Für die anderen oben aufgeführten Teilbereiche werden ähnlich wie im Bereich "Arbeitsmarkt und Beschäftigung" - leider etwas unverbunden - ausgewählte statistische Erhebungen sowie Erfahrungsberichte aus den verschiedenen Ländern vorgestellt.
Außerdem dokumentiert und kommentiert der Bericht Entwicklungen in der europäischen Politik im Umgang mit ethnischen Minderheiten und Migranten.

In der Einschätzung des ENAR lassen sich im Berichtszeitraum generell folgende Tendenzen feststellen:

  1. Nach Ansicht des Netzwerks beeinträchtigt die Wirtschaftskrise die Situation von Migranten und ethnischen Minderheiten negativ: Die allgemeine Unsicherheit provoziere Ängste, die sich in rassistischem Verhalten niederschlügen. Überdies stünden aufgrund der Krise weniger finanzielle Mittel zur Bekämpfung von Rassismus und Xenophobie zur Verfügung.
  2. Mit Besorgnis wird auf den Erfolg nationalistischer Parteien in Großbritannien, Dänemark, Ungarn, Griechenland und Polen hingewiesen und auf die Zunahme rassistisch motivierter Gewalt.
  3. Die Richtlinie zur Anwendung des Gleichbehandlungsgrundsatzes ohne Unterschied der Rasse oder der ethnischen Herkunft wird nach Ansicht des ENAR noch zu wenig in die Praxis umgesetzt.

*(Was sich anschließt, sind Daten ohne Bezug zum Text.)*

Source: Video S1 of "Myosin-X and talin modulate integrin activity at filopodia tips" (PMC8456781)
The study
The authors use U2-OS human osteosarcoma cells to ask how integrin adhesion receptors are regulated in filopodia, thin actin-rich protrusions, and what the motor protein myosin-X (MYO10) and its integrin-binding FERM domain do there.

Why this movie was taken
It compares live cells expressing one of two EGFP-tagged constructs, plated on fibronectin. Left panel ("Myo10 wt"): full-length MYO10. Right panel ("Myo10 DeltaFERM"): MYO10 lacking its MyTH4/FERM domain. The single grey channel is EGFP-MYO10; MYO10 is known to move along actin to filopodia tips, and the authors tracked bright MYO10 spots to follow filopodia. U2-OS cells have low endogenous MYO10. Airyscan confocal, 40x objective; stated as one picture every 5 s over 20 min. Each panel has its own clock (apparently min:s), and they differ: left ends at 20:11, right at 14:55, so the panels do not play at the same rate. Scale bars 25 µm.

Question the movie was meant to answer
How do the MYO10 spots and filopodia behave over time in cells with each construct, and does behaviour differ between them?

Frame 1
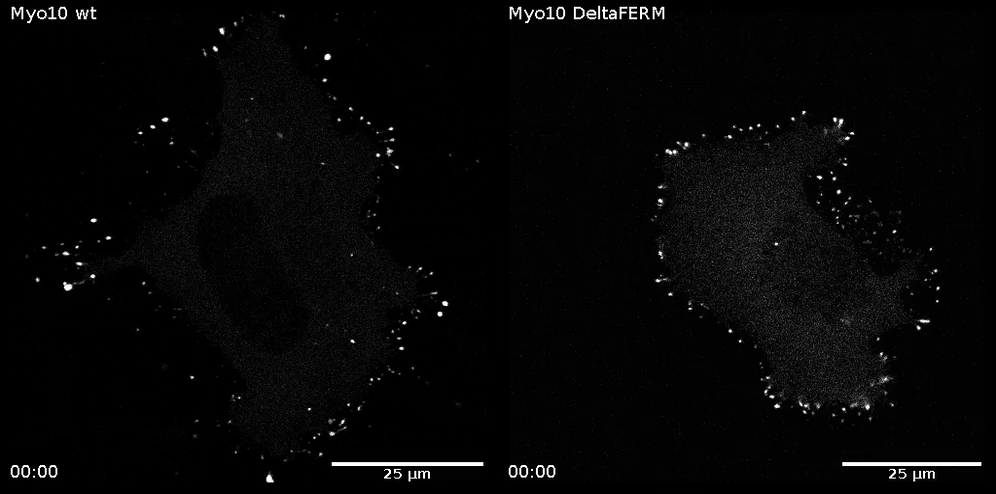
Both U2-OS cells carry motor-competent MYO10 that has gathered in bright spots around the cell margin, most likely at filopodia tips. Filopodia are thin bundles of parallel actin whose barbed ends point outward. From other work, MYO10 dimers walk toward those ends and build up at the tip, while actin polymerisation pushes the tip out and retrograde flow pulls the bundle back. The tip can also carry integrins, which may bind the fibronectin below and steady the filopodium. MYO10's MyTH4/FERM domain binds the integrin β tail, so removing it tests what this link adds beyond transport by the motor.

Already, DeltaFERM forms peripheral spots, so the domain is not needed for MYO10 to concentrate there. A diffuse cytoplasmic pool remains in both cells, with the wild-type nucleus largely excluding it. Many wild-type spots lie several micrometres beyond the cell body, notably around the tapering process, suggesting long filopodia with shafts too faint to see. Most DeltaFERM spots hug the margin, suggesting shorter protrusions, except in a concave bay where many fainter spots are scattered; these could be filopodia reaching across it or material left by a retracted edge. One cell per construct and one time point cannot show stability or adhesion.

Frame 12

  4. Schließlich setzt sich nach Beobachtung des ENAR zunehmend eine restriktive Migrationspolitik durch. Angehörigen ethnischer Minderheiten würde vorgeworfen, zu wenig für ihre Interessen einzutreten und sich kaum zu integrieren. Übersehen würde dabei, dass aufgrund von Diskriminierung und Gewalt im öffentlichen Raum deren gesellschaftliche Teilhabe erschwert oder ausgeschlossen ist.